--- DATA SUPPLIED ---
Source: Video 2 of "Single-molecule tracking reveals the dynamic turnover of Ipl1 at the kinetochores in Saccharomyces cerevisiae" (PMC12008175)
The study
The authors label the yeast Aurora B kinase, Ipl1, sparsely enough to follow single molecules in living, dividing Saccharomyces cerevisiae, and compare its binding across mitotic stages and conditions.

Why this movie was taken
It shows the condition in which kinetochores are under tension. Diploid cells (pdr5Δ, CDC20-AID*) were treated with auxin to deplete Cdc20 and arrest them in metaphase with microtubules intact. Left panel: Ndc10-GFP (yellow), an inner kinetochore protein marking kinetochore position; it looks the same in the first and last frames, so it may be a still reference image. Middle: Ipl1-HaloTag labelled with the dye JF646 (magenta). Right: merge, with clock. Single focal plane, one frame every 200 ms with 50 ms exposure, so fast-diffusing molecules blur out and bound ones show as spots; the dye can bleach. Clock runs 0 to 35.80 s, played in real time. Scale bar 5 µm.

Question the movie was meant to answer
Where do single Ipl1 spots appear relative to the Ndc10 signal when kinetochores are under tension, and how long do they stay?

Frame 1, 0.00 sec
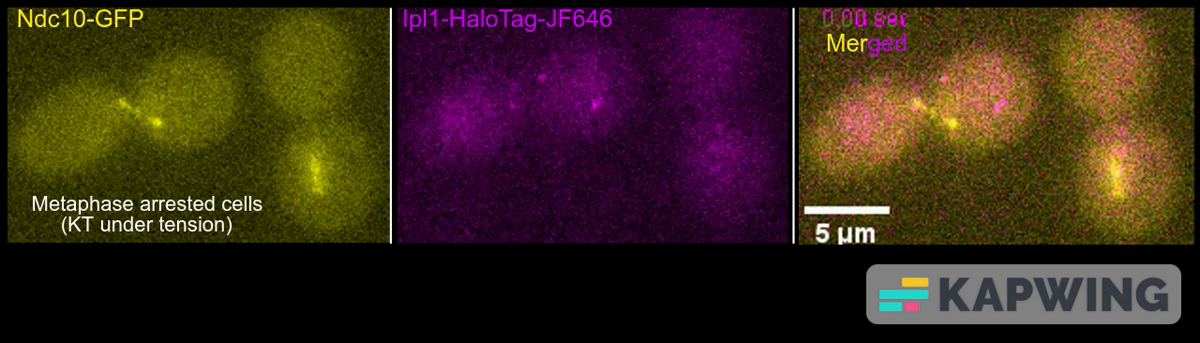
Each cell is held at metaphase: auxin has depleted Cdc20, so the APC/C cannot trigger securin destruction and sister chromatids stay joined while spindle microtubules pull their kinetochores apart. That pull is the tension in question. From other work, Ipl1, with Sli15, Bir1 and Nbl1, phosphorylates kinetochore proteins such as Dam1 so that low-tension attachments release (PMC3928436), and in Cdc20-depleted cells it mostly leaves centromeres and turns diffuse (PMC10445749). Tracking single molecules can show how often, and how long, it still binds.

Ndc10 fits the arrest. In one pair, two foci about 2.2 µm apart, joined by weaker signal, straddle the bud neck. Another body holds a bar about 2.5 µm long that points at the waist joining it to a body without visible Ndc10; arrested cells are large-budded, so these are probably one cell, here the bar cell and its partner. In other Cdc20-depleted cells the spindle crosses the neck and Ndc10 clusters fragment (PMC5365125), which could give such lines.

Most labelled Ipl1 is diffuse, consistent with mobile molecules. Two bright spots lie about 2 and 2.5 µm from Ndc10 in the cell with the brighter Ndc10 end, and a weaker one touches the dimmer end. Cell outlines in the Ipl1 image sit about 0.7 µm off those in the Ndc10 image, so overlap cannot be judged more finely than that.

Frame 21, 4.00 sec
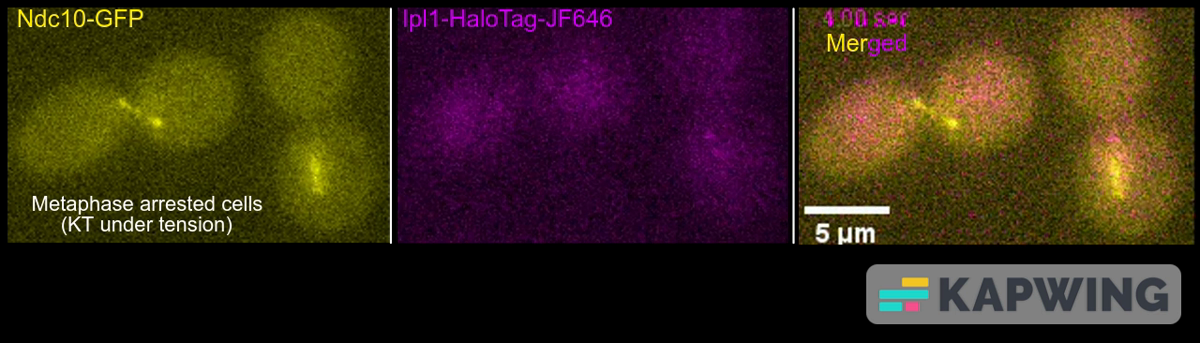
Ipl1 holds a few places for seconds while turning over faster near kinetochores. In the cell with the brighter Ndc10 end, the spot 2.5 µm from Ndc10 stays in place and bright from 0 to 2.4 s and is dark by 2.8 s, an abrupt loss that suits one molecule unbinding or bleaching; a separate spot nearly 2 µm away flashes at 2.4–2.6 s. The other bright spot, on the neck side of that cell and about 2 µm from Ndc10, flickers until 2.8 s. A weaker spot comes and goes within about 1 µm of the dimmer Ndc10 end until 3.2 s, so Ipl1 is probably also visiting that end of the spindle.

In the bar cell, a spot sits at the bar's neckward end from 1.6 to 2.8 s. Others lie 1–1.5 µm beyond it at 2.4–3.4 s and against its side at 3.0–3.6 s, and one is about 1 µm beyond at 4 s. Ipl1 can therefore probably dwell for about a second at or near kinetochores under tension, on the kinetochore, centromeric chromatin or spindle microtubules. The Ipl1 image is displaced about 0.7 µm toward the partner relative to Ndc10, so 'on' and 'just beyond' the bar cannot be told apart.

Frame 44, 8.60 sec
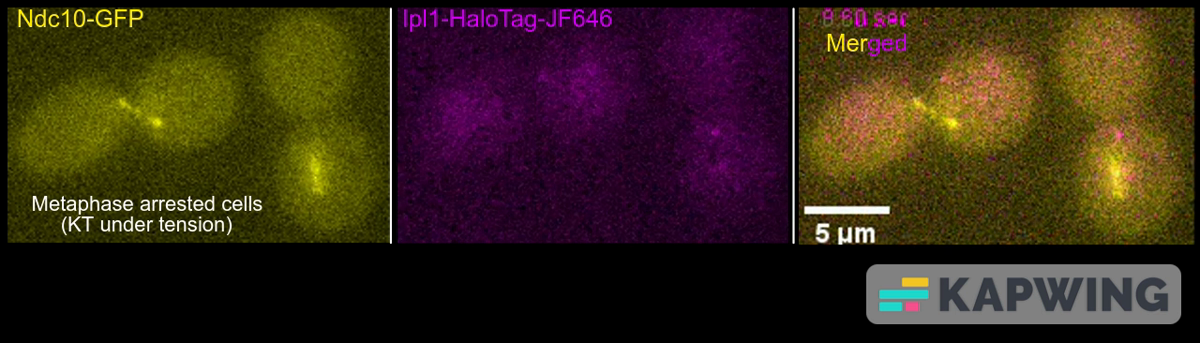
Ipl1 keeps returning to the region around the bar cell's kinetochores, and one stop falls on the Ndc10 bar. A compact spot lies about 1 µm beyond the bar's neckward end from 4.0 to 5.2 s, and a bright one appears about 0.7 µm away at 5.4 s. Weaker, scattered signal follows, while a spot near the middle of the bar is seen in most frames from 6.6 to 7.6 s, about a second. By 7.4–7.8 s a spot is again beyond the neckward end, and at 8.4–8.6 s one is near the first site. Several Ipl1 molecules may be binding briefly, though one molecule blinking or moving in and out of focus would look similar. Because Ndc10 is a still image displaced from the Ipl1 cell outlines by about 0.8 µm, the 1 µm offset is not evidence against kinetochore binding.

In the neck-spanning pair, the site on the neck side of the cell with the brighter Ndc10 end, about 2–2.5 µm from Ndc10, is occupied through most of 4.2–5.8 s, again with gaps at 6.2–8.0 s, and more faintly at 8.4–8.6 s. Ipl1 is therefore dwelling at or repeatedly rebinding one place away from visible kinetochores. No distinct spot persists on the pair's Ndc10 line, but sparse labelling makes absence weak evidence.

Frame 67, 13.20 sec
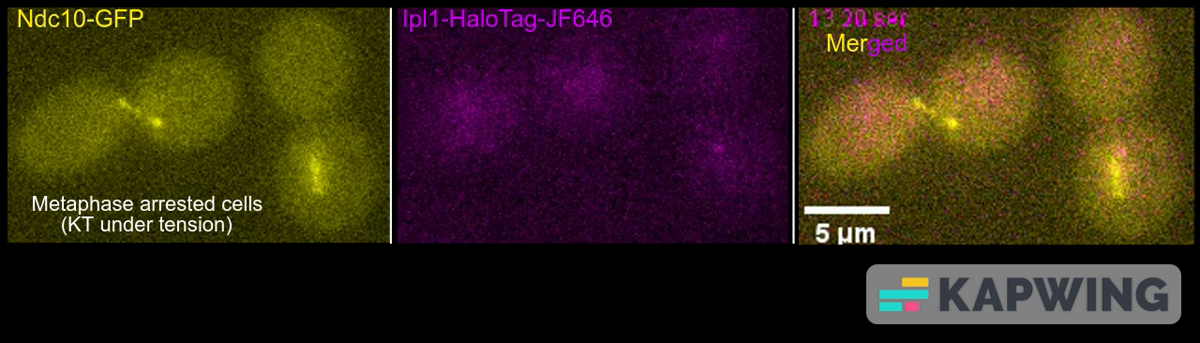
At least two Ipl1 molecules are probably bound at once near the bar cell's kinetochores, twice in this interval. At 9.2–9.6 s two spots lie about 0.7 µm apart, 1.2–1.7 µm beyond the bar's neckward end; only one is left at 10.0 s. Two more then sit side by side at 10.4–11.2 s, one about 0.5–1 µm to the side of that end, present since 10.0 s, and the other about 0.6–1.2 µm beyond it, so each stays for roughly a second. A single spot follows against the bar at 11.4–11.8 s, one is almost 2 µm out at 12.4 s, and one comes from beyond the end at 13.0 s to within 0.5 µm of it at 13.2 s.

These stops scatter over the bar and the region beyond it, consistent with short binding on kinetochores, nearby chromatin or spindle microtubules, though molecules carried on moving chromatin could contribute. In the partner, a spot holds its place from 9.2 to 10.2 s with one dark frame, away from visible Ndc10, so stays of about a second are not confined to kinetochores. In the neck-spanning pair, a flickering spot lies 2–3 µm from the dimmer Ndc10 end at 8.8–10.8 s, the neck-side site is dark after 9.0 s, and no lasting spot sits on Ndc10.

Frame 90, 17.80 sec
---
WHAT IS REQUIRED> Whenever a line in the records contains the word "Saccharomyces", copy that line.

ANSWER TO THIS TASK>
Source: Video 2 of "Single-molecule tracking reveals the dynamic turnover of Ipl1 at the kinetochores in Saccharomyces cerevisiae" (PMC12008175)
The authors label the yeast Aurora B kinase, Ipl1, sparsely enough to follow single molecules in living, dividing Saccharomyces cerevisiae, and compare its binding across mitotic stages and conditions.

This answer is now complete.